*** Opening INFORMATION ***
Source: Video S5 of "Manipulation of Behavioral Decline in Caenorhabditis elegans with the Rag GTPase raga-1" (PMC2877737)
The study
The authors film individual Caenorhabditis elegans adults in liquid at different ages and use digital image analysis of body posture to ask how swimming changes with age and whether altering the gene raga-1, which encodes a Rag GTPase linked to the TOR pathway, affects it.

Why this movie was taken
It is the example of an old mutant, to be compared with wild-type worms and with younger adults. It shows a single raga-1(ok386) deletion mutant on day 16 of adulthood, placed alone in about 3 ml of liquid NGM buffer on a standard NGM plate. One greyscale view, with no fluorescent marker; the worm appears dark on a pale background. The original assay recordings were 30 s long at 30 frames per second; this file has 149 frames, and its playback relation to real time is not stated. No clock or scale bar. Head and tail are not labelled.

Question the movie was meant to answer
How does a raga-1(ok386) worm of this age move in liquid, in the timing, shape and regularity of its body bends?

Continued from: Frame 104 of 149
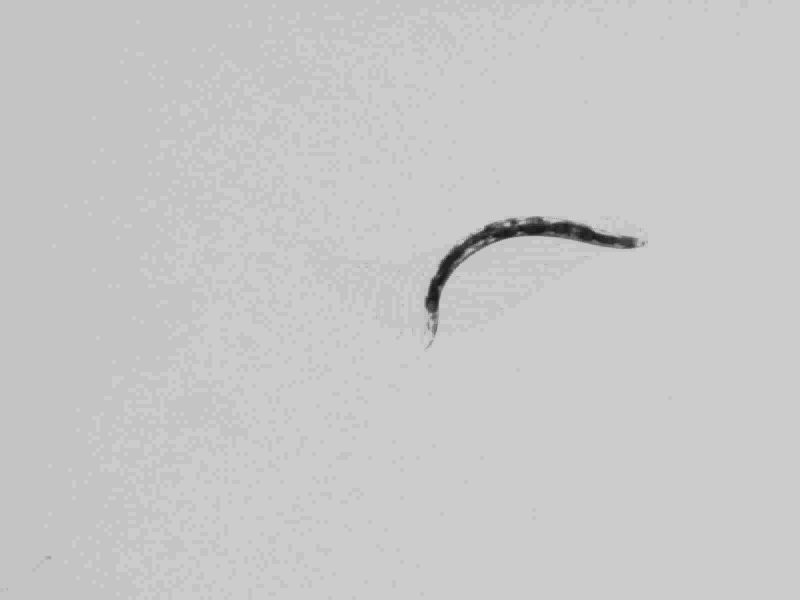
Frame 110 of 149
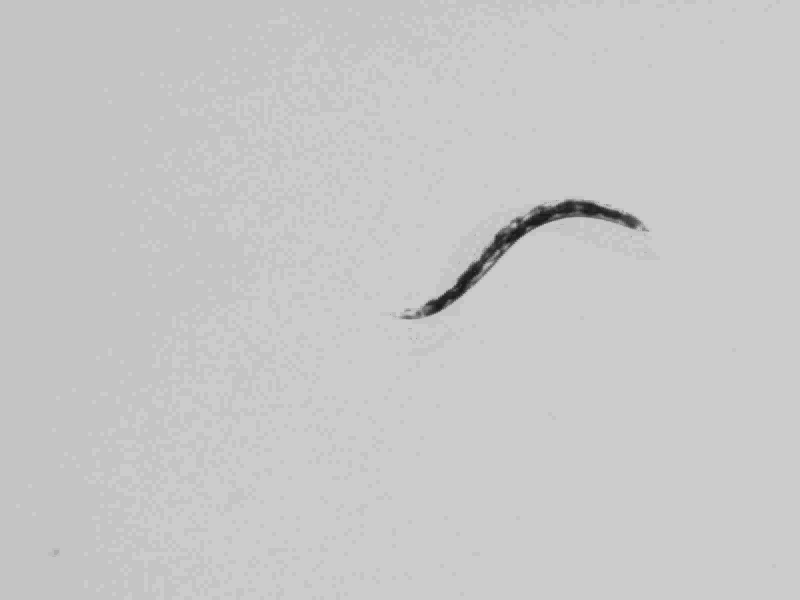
The worm's motor circuit now launches the eighth bend while the seventh passes into the far half. The earlier tip turn at frame 104 was ambiguous, but it now reads as the start of this stroke. The pale end swings outward first and, by frames 109-110, curves against the main bend, pointing ahead of its own sweep. Drag would hold it back, so contraction on the formerly stretched side is likely. The gut-filled front third straightens behind it, probably through muscle release, with elastic recoil possibly helping.

The far end loses its last counter-curve by about frame 106, finishing the sixth stroke. The strongest curvature then moves into the far third, where inner-side muscle is probably shortening.

Front straightening was fastest around frames 77-79 in the sixth stroke, and the front reaches a similar stage here about 30 frames later. The shorter cycle estimate therefore holds, with no missed stroke or stall.

The particle stops near frame 107 and the worm's drift toward its far end ends at the same time, so the flow that carried both has probably died away.

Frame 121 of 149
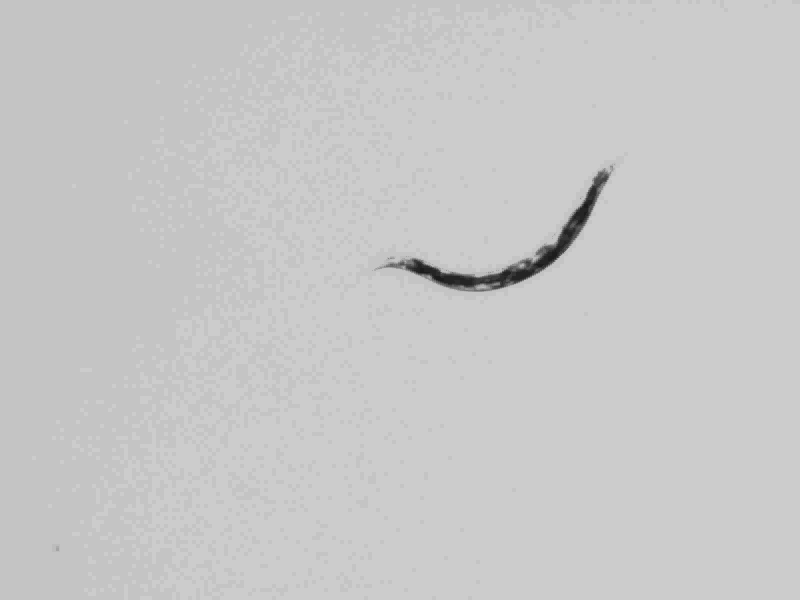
The worm's motor circuit carries the eighth bend from the pale end into the midbody and completes the handover at the far end. The bend is centred in the pale end's quarter by frame 114, then broadens along the gut-filled middle, while the seventh bend shrinks into the far quarter and is nearly gone by frame 121. Inner-side muscle along the middle is probably now shortened, with far-end muscle releasing.

The pale tip begins turning outward around frames 116-119, after similar turns near frames 74, 89 and 103, but no ninth bend has formed. A C matching frame 91 after about 30 frames shows that the rhythm remains even.

This is the shallowest bend so far in the middle of the body: it turns about 67 degrees there, against 83, 75 and 72 in the second, fourth and sixth, while the opposite strokes stayed near 76-86. Force on this side may be falling slightly, or the body may be rolling a little.

A small bump stands on the inner side about 60-65% of the way from the pale end, just in front of a notch. The notch also appears in earlier bends to this side (frames 28, 60, 91), so it is probably a fold beside a lobe of gut or gonad; a vulva would normally lie nearer mid-body.

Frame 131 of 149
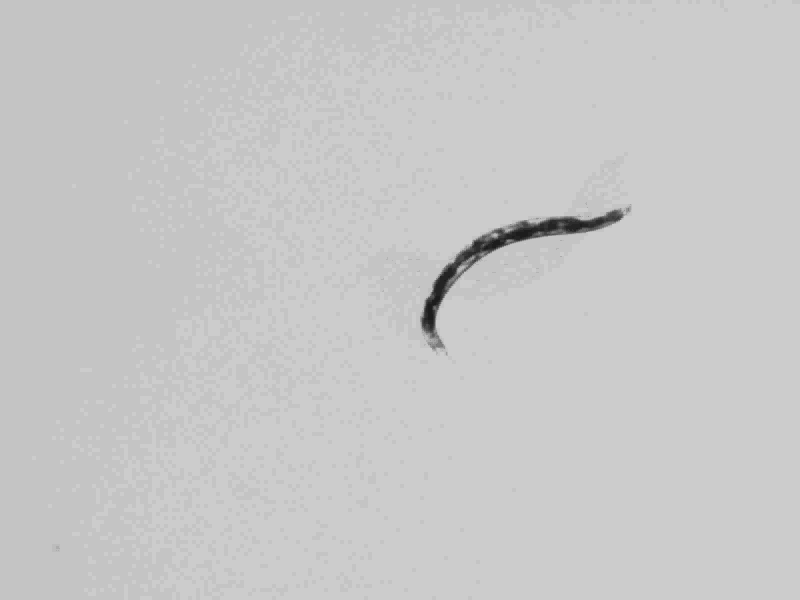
The worm's motor circuit now launches the ninth bend, the stroke foreshadowed by the tip's outward turn near frame 119, and carries it into the midbody. The pale end angles over first, hinging where the gut begins. The front half straightens by about frames 123-126, then arches the opposite way, so muscle on the formerly stretched side is probably being recruited backward. At frame 131 the pale end still points into its sweep, which favours active contraction over drag. It hooks as firmly on this side as in the seventh bend, unlike its weak curl in the sixth and eighth. The eighth bend retreats into the far quarter, leaving a slight counter-curve where far-end muscle is probably releasing.

This posture falls between those of frames 99 and 104, and the midbody changes sides 28 frames after the matching handover, so the cycle stays just under 30 frames with no visible pause.

The small bump becomes indistinct by frames 128-131 as its side lengthens, which fits a fold that forms when that side shortens. It does not show which side is ventral.

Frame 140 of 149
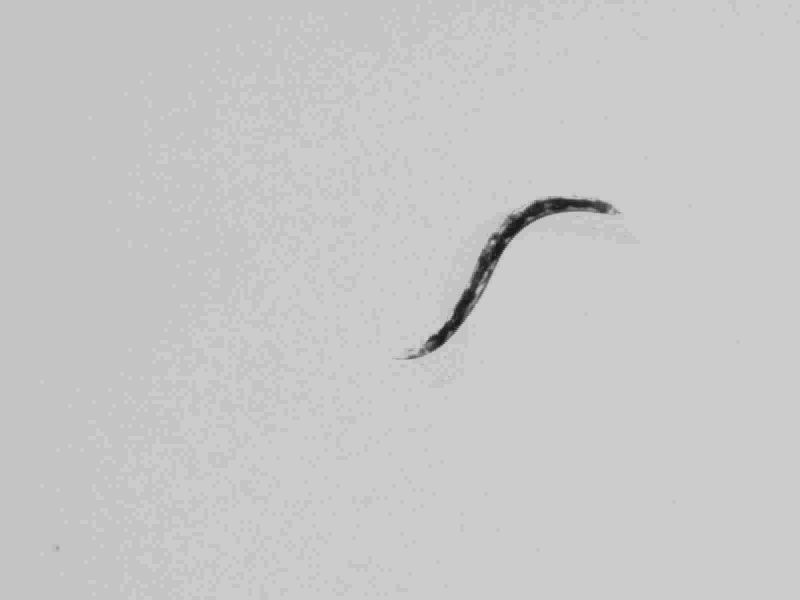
The worm's motor circuit finishes the ninth bend's passage into the far half and launches the tenth from the pale end. The far end loses the eighth bend's last counter-curve by about frame 134, briefly leaving a single C. The pale tip meanwhile turns outward, and by frames 137-140 it curves ahead of its own sweep, which favours active contraction on the formerly stretched side over drag. The gut-filled region behind it straightens fastest around frames 135-139, then starts to arch the same way. Muscle release and perhaps elastic recoil probably give way to contraction there, while inner-side muscle in the far third is still shortened.

The tip's turn near frame 134 follows that near 104, and this S resembles frame 110, keeping the cycle near 30 frames. Ten successive bends without a missed stroke show sustained, regular alternation in this day-16 mutant, though not that raga-1 loss causes it.

With the particle still, the body has moved about 6-8% of its length toward the pale end in the last cycle. Thrust from the wave is therefore working, though slowly, and the probable head leads.

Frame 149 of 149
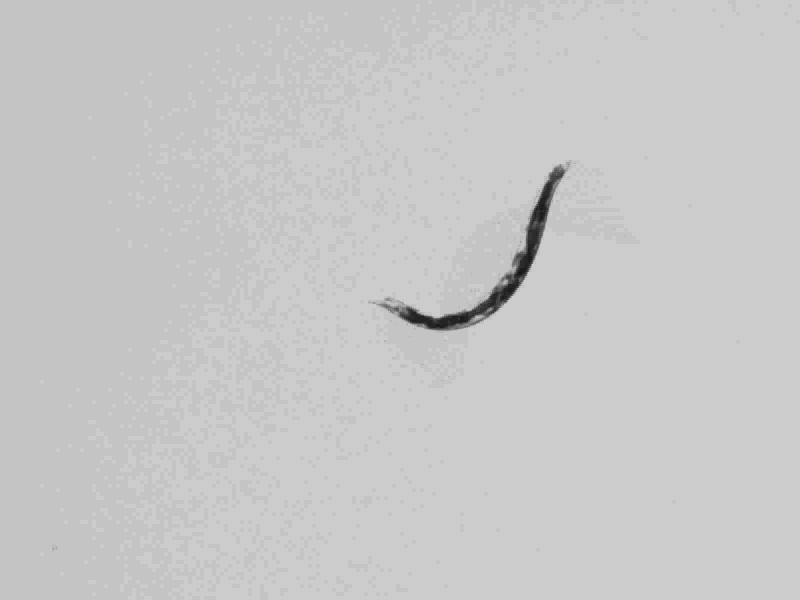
The worm's motor circuit carries the tenth bend from the pale end into the midbody, and the old ninth bend retreats into the far quarter, leaving a slight counter-curve. Inner-side muscle along the middle is probably now shortening as far-end muscle releases. By frame 149 the pale tip turns outward; drag or muscle release could explain this, and no eleventh bend has formed.

That turn comes about 14-16 frames after the previous one, and the posture is close to that of frame 119, so the cycle stays near 30 frames. The inner-side bump returns at the same place as that side shortens, as a fold would.

Across the movie, this day-16 mutant makes broad, propagated, regularly alternating bends with no visible pause. The cycle shortens gradually from about 34 to about 29-30 frames, while the even-numbered bends grow about a fifth shallower at mid-body through the eighth, and the pale end curls less on that side. If played at 30 frames per second, this is about one cycle per second over five seconds, too short to test endurance. One animal cannot show that raga-1 loss preserves swimming. The paler, starting end is probably the head.

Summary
Swimming depends on motor neurons exciting body-wall muscle on one side while relaxing the other, with stretch feedback probably helping pass each bend along an elastic, pressurised body. This day-16 mutant made about ten successive bends, all starting at the longer, paler end, probably the head, and running off the other. The posture alternated between a shallow S, as one bend replaced another (frames 1, 17, 36, 53, 110), and a broad C, as a bend filled the midbody (frames 10, 28, 44, 60, 76, 91, 121). The pale end usually turned first. The gut-filled region behind it then straightened quickly and bent the same way more slowly, while the far end finished the previous stroke. Half cycles took about 15-18 frames early and 14-16 later. Liquid flow carried the worm until about frame 107; afterwards it advanced toward the pale end by roughly 6-10% of its length per cycle. The contractions are inferred from shape, because neither neurons nor muscles were labelled.

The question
The movie answers this well for one worm. Its bends travel the whole body, with a wavelength of about 1.6-1.7 body lengths, and alternate without a missed stroke. The cycle is regular but shortens gradually from about 34 to 29-30 frames, roughly 0.9 to 1 per second at 30 frames per second. The two sides are not equal: odd-numbered bends turn the body from neck to far end through about 93-124 degrees, even ones through about 63-85. The study's example day-1 animals cycle faster, every 17-18 frames in wild type and about 13 in the raga-1 mutant. The example day-16 wild type completes little more than one slow bend cycle in as many frames, and its far end hardly moves. This mutant is thus slower than the young worms but swims far more vigorously than that old wild type. With one animal each, this suggests but cannot show that raga-1 loss preserves swimming, and five seconds cannot test endurance.

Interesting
1. As the cycle shortens, even-numbered bends become about a fifth shallower at mid-body (about 83 to 67 degrees from the second to the eighth), and the pale end curls less on that side. One muscle side may be losing force, or the worm may be rolling slightly. Confidence is moderate for the change, low for its cause. Tracking full 30-second recordings, with calcium imaging of both muscle sides, would test it.

2. The pale tip often turns before its neighbouring region, sometimes curving ahead of its own sweep (frames 36, 110, 140). Local muscle may start each stroke there. Confidence is moderate for frames where drag would oppose the turn, and low elsewhere. Calcium imaging of muscle, with local optogenetic silencing, could separate contraction from drag.

3. Bends start at a pale, tapered end in this worm and in the five other movies of the study that were compared. Since sustained swimming is normally forward, driven by B-type motor neurons, the pale end is probably the head and its clear stretch the pharynx region, despite its thread-like point. Confidence is high for wave direction, moderate to high for head identity. Higher magnification or a pharyngeal marker would settle it.
*** Closing INFORMATION ***
# TASK GOAL
Count the lines above that contain "Caenorhabditis", and give only the number.

# TASK OUTPUT
2